Des réponses associatives pour parer dans l’immédiat
Au front, plusieurs acteurs associatifs, sociaux et sportifs luttent pour améliorer les perspectives d’avenir de ces jeunes sur le continent, à l’image du camerounais Henri Bedimo, du franco-ghanéen Marcel Desailly ou encore de l’ivoirien Didier Drogba.
Des centres de formation comme Génération Football et Djambars au Sénégal, ou leur équivalent camerounais de la Kadji Sport Académie et de l’École de Football des Brasseries Camerounaises ont permis d’engranger des victoires à la CAN, aux JO comme en Coupe du Monde, tout en intégrant une dimension psycho-sociale à leur centre de formation : « Si seulement 10% des jeunes qui entrent pleins d’espoirs ressortent avec un contrat de joueur professionnel, les autres sont parés avec des diplômes et une éducation. L’objectif est bien sûr de former des footballeurs de haut niveau, mais s’ils ne font pas carrière, ils seront armés pour s’en sortir dans la vie. » expliquait l’un des directeurs du Djambars.
Plus que jamais, l’Afrique doit se doter de politiques sportives ambitieuses
Ainsi, des pistes de réponses se dessinent pour faire vivre le sport sur nos territoires. Au Nigéria, en RDC ou en Algérie, les autorités cherchent à renationaliser leurs coaches sportifs dans les sélections nationales et dans les grands clubs locaux. Côté championnat, le CHAN (Championnat d’Afrique des nations de football) voit se confronter tous les deux ans les sélections nationales des joueurs évoluant dans un club de leur pays. De même, la CAN (Coupe d’Afrique des Nations), les Jeux Africains ou les Jeux de la Francophonie sont autant de rencontres qui contribuent à définir la pleine mesure du soft power sportif de l’Afrique.
Mais c’est bien loin d’être suffisant. Pourquoi ne pas encourager à une meilleure valorisation des parcours locaux par la sphère médiatique ou institutionnelle, avec la création de nouveaux prix et événements encourageant les célébrations locales ?
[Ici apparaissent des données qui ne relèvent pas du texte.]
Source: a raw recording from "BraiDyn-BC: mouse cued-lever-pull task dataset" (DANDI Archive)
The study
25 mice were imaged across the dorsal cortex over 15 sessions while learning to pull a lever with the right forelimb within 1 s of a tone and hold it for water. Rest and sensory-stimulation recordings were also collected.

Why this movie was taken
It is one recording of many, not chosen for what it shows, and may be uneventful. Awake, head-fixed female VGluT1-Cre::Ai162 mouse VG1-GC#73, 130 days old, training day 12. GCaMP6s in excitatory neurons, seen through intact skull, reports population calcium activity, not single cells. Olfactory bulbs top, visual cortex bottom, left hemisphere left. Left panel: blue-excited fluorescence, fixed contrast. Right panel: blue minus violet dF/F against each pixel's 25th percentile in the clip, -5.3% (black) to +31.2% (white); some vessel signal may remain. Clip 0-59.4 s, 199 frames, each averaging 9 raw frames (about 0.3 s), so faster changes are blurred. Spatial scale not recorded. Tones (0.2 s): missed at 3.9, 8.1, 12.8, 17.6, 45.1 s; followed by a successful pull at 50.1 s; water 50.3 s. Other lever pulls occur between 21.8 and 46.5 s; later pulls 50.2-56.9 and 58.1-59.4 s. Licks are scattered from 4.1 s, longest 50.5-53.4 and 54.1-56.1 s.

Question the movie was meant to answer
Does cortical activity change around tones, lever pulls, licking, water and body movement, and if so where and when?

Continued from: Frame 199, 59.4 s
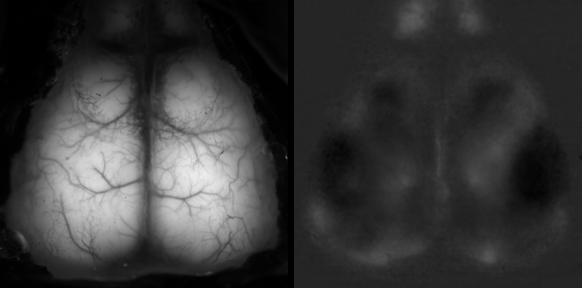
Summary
Excitatory neurons across the dorsal cortex fire as a linked network, through thalamus, callosum and corticocortical axons, and GCaMP6s reports their pooled calcium. In this mouse the network cycled between low states and broad, largely symmetric bursts every 3-6 s. Frontal motor and lateral, probably whisker, cortex usually rose before a lick or pull and peaked around its onset, often with retrosplenial or visual cortex. Limb and trunk somatosensory cortex jumped at the onset itself, peaked about 0.6 s later and faded last (13.2, 42.3 s), as body feedback would.

The first two bursts spread with licks just after missed tones, the next two with licks 0.5-1.0 s before them, and cycles continued without tones from about 21 to 42 s, mostly ending in self-initiated pulls. Visual cortex sometimes acted apart, in both hemispheres (13.2 s) or mainly the right, most strongly at 30.3 s (above 31%) and 36.6 s. During the 21.8-22.9 s pull, left forelimb cortex far outstripped the right. The rewarded trial began within a build-up, then surged from 50.4 to 50.7 s. Limb cortex stayed active continuously to 57.0 s, and the last small burst had drained by 59.4 s.

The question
Yes for movement, only partly for the rest. Limb cortex surged at all 13 onsets of licking or pulling, and its activity followed the load sensor closely (r = 0.94 over 2 s averages; 0.86-0.89 in two other recordings). Licks and pulls mostly coincide, so they cannot be fully separated. The clearest pull-specific sign is a left forelimb excess, strong at 21.9 s, smaller at 31.5, 37.8, 41.4, 46.8 and 50.4 s, and absent at 28.2 and 58.5 s. Mouth and face cortex stayed raised through the reward licks and fell after them. No tone response can be isolated: activity was rising before 3.9 and 8.1 s, bursts preceded 12.8 and 17.6 s, and the 45.1 s tone, without licking or pulling, was followed by no frontal or limb rise. A response may still exist, since in a day-4 recording of this mouse limb activity did rise after missed tones, usually with licking. Tone, pull, water and licking overlap at 50.1-50.7 s, so water has no separable effect. One rewarded trial, 0.3 s averaging and residual blood signal limit the answer; brain displacement was negligible.

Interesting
1. Lick and pull onsets recur 2.7-5.8 s apart, with and without tones, and cortex builds up before them. An arousal or movement rhythm could set them, and tone anticipation may contribute: licks at 12.3 and 16.6 s came before their tones. The link to movement is clear, its cause is not. Pupil, face and body video, plus tone-free rest recordings from this mouse, would test it.

2. Whisker cortex falls below reference while neighbouring limb and face cortex stays active (42.3 s), deepest on the right at 59.4 s. This could mean whisking stops, local inhibition acts or blood signal remains. The pattern is firm, reduced firing moderately likely. Whisker video, the violet channel alone and interneuron imaging would separate these.

3. The olfactory bulbs brighten 0.6-0.9 s behind limb cortex, so they often glow as other cortex fades, and stay bright through reward. The same lag appears in another mouse with brighter bulbs. Sniffing with movement could drive bulb neurons, or blood volume could shift. I am confident of the lag but not its source. Breathing recordings and a calcium-insensitive fluorophore control would help.

Par ailleurs, le budget alloué aux sports ne représente encore que 0.5% des dépenses des gouvernements africains. Une bagatelle comparée à la moyenne mondiale de 2% - d’autant plus que les budgets nationaux sont plus volumineux en Europe, en Asie ou en Amérique. Si les disciplines maîtresses (football masculin, athlétisme) souffrent gravement de ces manques chroniques, que dire alors de l’ensemble des fédérations féminines, des arts martiaux ou encore de l’e-sport ?
Constat déplorable car le sport incarne un pan majeur du rayonnement culturel et économique du continent. Il est plus que temps pour nos autorités de passer aux actes. L’Afrique a laissé filer pendant des décennies ses cerveaux, ses bras et ses jambes, et se retrouve aujourd’hui face à son plus grand défi : faire corps avec son histoire.